--- Problem details ---
Starting at the line with "Frame 20, 7.6 s" and ending at the line with "Frame 43, 16.8 s", print exactly the lines of the entries below. Pictures do not belong in the copy.

Collected data entries:
#####

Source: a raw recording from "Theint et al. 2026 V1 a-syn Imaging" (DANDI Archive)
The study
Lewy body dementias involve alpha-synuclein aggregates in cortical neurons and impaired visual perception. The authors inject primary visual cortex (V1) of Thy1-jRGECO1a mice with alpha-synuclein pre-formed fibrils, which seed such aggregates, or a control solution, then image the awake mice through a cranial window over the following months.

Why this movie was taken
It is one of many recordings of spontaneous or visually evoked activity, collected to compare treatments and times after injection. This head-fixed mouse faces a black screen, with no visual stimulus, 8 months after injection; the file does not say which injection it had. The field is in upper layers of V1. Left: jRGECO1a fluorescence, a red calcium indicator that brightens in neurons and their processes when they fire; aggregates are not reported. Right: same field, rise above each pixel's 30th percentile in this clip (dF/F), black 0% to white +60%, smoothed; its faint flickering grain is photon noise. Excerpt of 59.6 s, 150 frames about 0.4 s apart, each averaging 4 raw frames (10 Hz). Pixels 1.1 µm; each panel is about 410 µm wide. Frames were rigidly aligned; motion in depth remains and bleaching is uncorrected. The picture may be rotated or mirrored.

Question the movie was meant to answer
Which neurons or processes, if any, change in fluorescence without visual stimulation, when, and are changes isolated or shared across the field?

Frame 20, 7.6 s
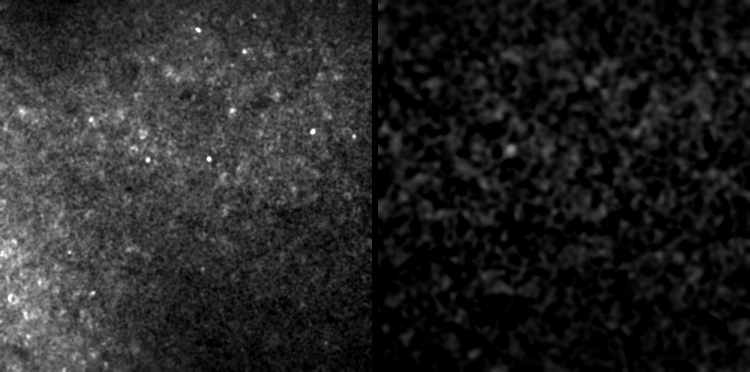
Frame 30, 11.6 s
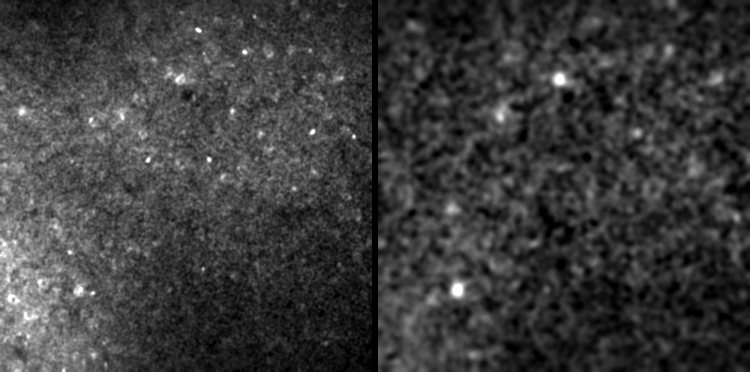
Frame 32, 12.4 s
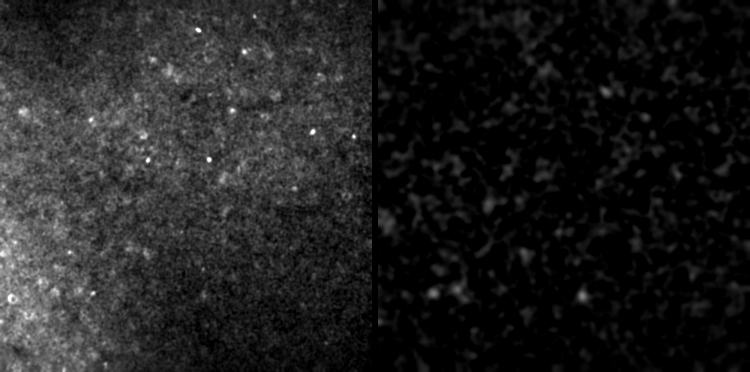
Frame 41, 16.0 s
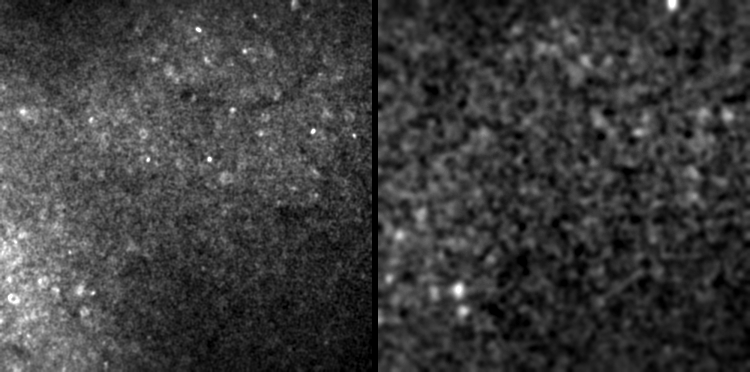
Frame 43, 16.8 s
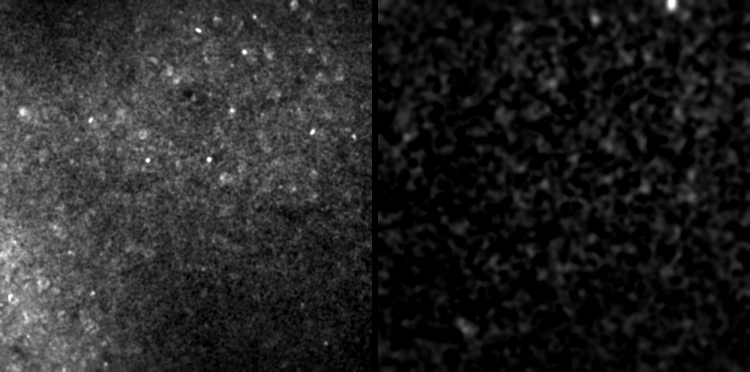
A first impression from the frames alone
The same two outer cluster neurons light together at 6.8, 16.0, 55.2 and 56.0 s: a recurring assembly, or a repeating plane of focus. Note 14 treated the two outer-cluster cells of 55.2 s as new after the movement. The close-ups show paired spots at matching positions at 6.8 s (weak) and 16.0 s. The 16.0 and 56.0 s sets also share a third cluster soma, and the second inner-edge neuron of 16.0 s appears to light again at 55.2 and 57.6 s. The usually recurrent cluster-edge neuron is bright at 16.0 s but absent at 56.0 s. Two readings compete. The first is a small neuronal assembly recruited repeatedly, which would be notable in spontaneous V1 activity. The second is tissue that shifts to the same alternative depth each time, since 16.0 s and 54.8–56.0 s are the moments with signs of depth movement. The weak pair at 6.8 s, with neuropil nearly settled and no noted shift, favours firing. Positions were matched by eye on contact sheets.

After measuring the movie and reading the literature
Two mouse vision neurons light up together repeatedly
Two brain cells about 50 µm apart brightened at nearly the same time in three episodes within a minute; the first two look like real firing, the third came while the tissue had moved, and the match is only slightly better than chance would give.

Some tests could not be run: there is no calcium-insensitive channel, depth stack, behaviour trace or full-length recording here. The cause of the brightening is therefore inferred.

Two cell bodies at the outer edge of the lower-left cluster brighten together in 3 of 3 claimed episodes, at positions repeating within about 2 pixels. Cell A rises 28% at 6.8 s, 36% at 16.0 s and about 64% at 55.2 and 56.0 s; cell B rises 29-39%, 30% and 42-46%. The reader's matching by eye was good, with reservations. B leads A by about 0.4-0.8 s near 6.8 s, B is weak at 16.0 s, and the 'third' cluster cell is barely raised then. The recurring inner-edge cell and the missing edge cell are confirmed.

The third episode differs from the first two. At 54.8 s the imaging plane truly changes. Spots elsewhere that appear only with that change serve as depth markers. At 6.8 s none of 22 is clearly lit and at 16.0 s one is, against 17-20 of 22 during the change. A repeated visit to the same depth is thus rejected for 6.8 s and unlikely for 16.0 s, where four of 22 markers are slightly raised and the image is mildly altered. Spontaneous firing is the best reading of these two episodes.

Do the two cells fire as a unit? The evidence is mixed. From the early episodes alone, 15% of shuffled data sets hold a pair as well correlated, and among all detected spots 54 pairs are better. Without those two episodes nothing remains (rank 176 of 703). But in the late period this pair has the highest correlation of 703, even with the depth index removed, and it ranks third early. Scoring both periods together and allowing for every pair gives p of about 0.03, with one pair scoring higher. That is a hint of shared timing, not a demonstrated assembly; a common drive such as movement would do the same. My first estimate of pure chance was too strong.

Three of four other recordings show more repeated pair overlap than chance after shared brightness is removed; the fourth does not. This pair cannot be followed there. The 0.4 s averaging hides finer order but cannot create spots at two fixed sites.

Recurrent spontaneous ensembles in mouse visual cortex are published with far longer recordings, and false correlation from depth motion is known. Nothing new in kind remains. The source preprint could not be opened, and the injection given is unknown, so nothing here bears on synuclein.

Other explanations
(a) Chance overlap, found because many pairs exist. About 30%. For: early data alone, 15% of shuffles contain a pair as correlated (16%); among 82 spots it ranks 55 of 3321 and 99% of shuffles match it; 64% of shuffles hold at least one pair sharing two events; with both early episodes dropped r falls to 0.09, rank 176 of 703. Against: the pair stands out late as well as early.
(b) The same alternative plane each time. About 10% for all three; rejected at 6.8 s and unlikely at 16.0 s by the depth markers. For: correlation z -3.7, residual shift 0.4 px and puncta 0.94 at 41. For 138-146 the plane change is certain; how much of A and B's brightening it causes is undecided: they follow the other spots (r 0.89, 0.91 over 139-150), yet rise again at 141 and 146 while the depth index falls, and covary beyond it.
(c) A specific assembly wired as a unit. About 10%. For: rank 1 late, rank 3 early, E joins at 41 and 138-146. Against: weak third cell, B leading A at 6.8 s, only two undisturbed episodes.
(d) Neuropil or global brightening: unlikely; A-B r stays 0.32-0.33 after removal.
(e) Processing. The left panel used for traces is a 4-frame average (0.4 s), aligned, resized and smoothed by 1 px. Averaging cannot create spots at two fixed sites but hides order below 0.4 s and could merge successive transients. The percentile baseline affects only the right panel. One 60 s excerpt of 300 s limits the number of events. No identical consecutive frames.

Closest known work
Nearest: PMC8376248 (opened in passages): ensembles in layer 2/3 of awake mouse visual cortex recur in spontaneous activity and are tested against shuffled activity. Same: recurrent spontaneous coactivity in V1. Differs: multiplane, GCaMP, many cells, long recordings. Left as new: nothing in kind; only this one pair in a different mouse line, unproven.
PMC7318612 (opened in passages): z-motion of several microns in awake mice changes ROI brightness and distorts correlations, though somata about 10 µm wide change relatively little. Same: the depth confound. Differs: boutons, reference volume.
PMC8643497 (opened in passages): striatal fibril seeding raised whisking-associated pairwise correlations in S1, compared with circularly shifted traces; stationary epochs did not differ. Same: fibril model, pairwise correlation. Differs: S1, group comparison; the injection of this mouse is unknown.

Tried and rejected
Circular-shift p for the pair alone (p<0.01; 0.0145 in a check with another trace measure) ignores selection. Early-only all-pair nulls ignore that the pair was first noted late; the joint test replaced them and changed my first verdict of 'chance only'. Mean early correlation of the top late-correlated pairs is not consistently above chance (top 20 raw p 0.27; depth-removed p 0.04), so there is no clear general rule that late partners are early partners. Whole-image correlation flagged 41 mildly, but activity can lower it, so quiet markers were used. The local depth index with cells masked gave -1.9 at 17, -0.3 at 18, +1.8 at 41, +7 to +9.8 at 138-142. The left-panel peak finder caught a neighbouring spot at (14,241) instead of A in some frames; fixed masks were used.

#####

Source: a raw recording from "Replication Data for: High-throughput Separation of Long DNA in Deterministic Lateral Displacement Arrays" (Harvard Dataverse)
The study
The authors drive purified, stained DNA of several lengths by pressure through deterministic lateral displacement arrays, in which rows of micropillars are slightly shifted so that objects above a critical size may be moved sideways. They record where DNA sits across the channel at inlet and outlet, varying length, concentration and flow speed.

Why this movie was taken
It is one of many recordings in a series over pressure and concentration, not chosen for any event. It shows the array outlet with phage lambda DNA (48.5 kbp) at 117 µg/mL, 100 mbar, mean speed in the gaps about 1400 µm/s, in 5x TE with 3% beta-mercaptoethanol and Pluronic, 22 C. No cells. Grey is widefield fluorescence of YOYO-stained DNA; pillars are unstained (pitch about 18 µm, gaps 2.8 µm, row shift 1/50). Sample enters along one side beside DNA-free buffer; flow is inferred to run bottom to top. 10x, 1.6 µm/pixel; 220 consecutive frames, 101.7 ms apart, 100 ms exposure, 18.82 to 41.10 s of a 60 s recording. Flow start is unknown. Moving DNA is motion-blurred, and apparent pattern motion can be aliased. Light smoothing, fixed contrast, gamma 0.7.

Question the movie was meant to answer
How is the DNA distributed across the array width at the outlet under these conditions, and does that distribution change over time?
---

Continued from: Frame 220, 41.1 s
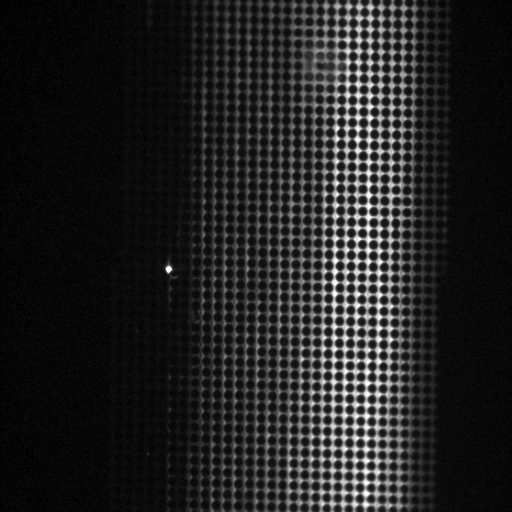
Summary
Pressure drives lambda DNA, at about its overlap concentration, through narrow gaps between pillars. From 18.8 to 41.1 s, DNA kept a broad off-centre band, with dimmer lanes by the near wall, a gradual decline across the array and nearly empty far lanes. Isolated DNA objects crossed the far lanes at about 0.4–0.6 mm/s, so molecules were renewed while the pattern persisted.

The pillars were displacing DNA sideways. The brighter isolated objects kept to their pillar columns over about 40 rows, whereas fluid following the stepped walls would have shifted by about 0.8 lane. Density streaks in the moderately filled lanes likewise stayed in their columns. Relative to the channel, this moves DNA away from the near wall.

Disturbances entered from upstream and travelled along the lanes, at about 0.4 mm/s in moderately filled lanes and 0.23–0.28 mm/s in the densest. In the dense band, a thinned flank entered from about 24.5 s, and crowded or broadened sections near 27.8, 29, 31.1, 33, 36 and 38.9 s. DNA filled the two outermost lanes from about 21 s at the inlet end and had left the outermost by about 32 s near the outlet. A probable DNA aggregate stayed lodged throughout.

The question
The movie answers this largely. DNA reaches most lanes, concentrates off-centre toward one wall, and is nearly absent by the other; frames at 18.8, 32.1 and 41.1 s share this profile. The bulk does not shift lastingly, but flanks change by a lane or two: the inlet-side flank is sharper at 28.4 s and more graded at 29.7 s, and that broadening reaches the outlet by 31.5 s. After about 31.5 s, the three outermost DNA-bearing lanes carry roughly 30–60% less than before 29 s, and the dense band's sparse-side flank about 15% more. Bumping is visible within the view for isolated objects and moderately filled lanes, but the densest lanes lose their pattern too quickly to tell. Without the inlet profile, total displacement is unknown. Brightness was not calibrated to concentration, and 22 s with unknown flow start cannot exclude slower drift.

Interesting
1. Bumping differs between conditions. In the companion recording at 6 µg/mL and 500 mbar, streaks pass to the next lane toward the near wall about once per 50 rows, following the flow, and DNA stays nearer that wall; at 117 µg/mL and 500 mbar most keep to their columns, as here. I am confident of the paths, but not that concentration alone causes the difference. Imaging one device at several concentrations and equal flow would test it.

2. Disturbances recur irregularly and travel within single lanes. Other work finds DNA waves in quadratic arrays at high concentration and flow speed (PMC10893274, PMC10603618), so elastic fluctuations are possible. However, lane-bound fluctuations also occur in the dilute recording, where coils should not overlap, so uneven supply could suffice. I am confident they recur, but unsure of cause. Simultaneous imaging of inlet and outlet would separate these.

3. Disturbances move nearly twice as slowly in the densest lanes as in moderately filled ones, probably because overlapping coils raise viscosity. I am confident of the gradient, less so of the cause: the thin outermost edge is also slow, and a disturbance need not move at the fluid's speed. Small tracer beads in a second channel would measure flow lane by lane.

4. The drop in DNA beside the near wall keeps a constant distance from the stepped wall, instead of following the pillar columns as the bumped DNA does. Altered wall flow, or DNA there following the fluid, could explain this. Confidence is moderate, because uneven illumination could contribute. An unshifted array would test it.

#####

--- Response below ---
Frame 20, 7.6 s
Frame 30, 11.6 s
Frame 32, 12.4 s
Frame 41, 16.0 s
Frame 43, 16.8 s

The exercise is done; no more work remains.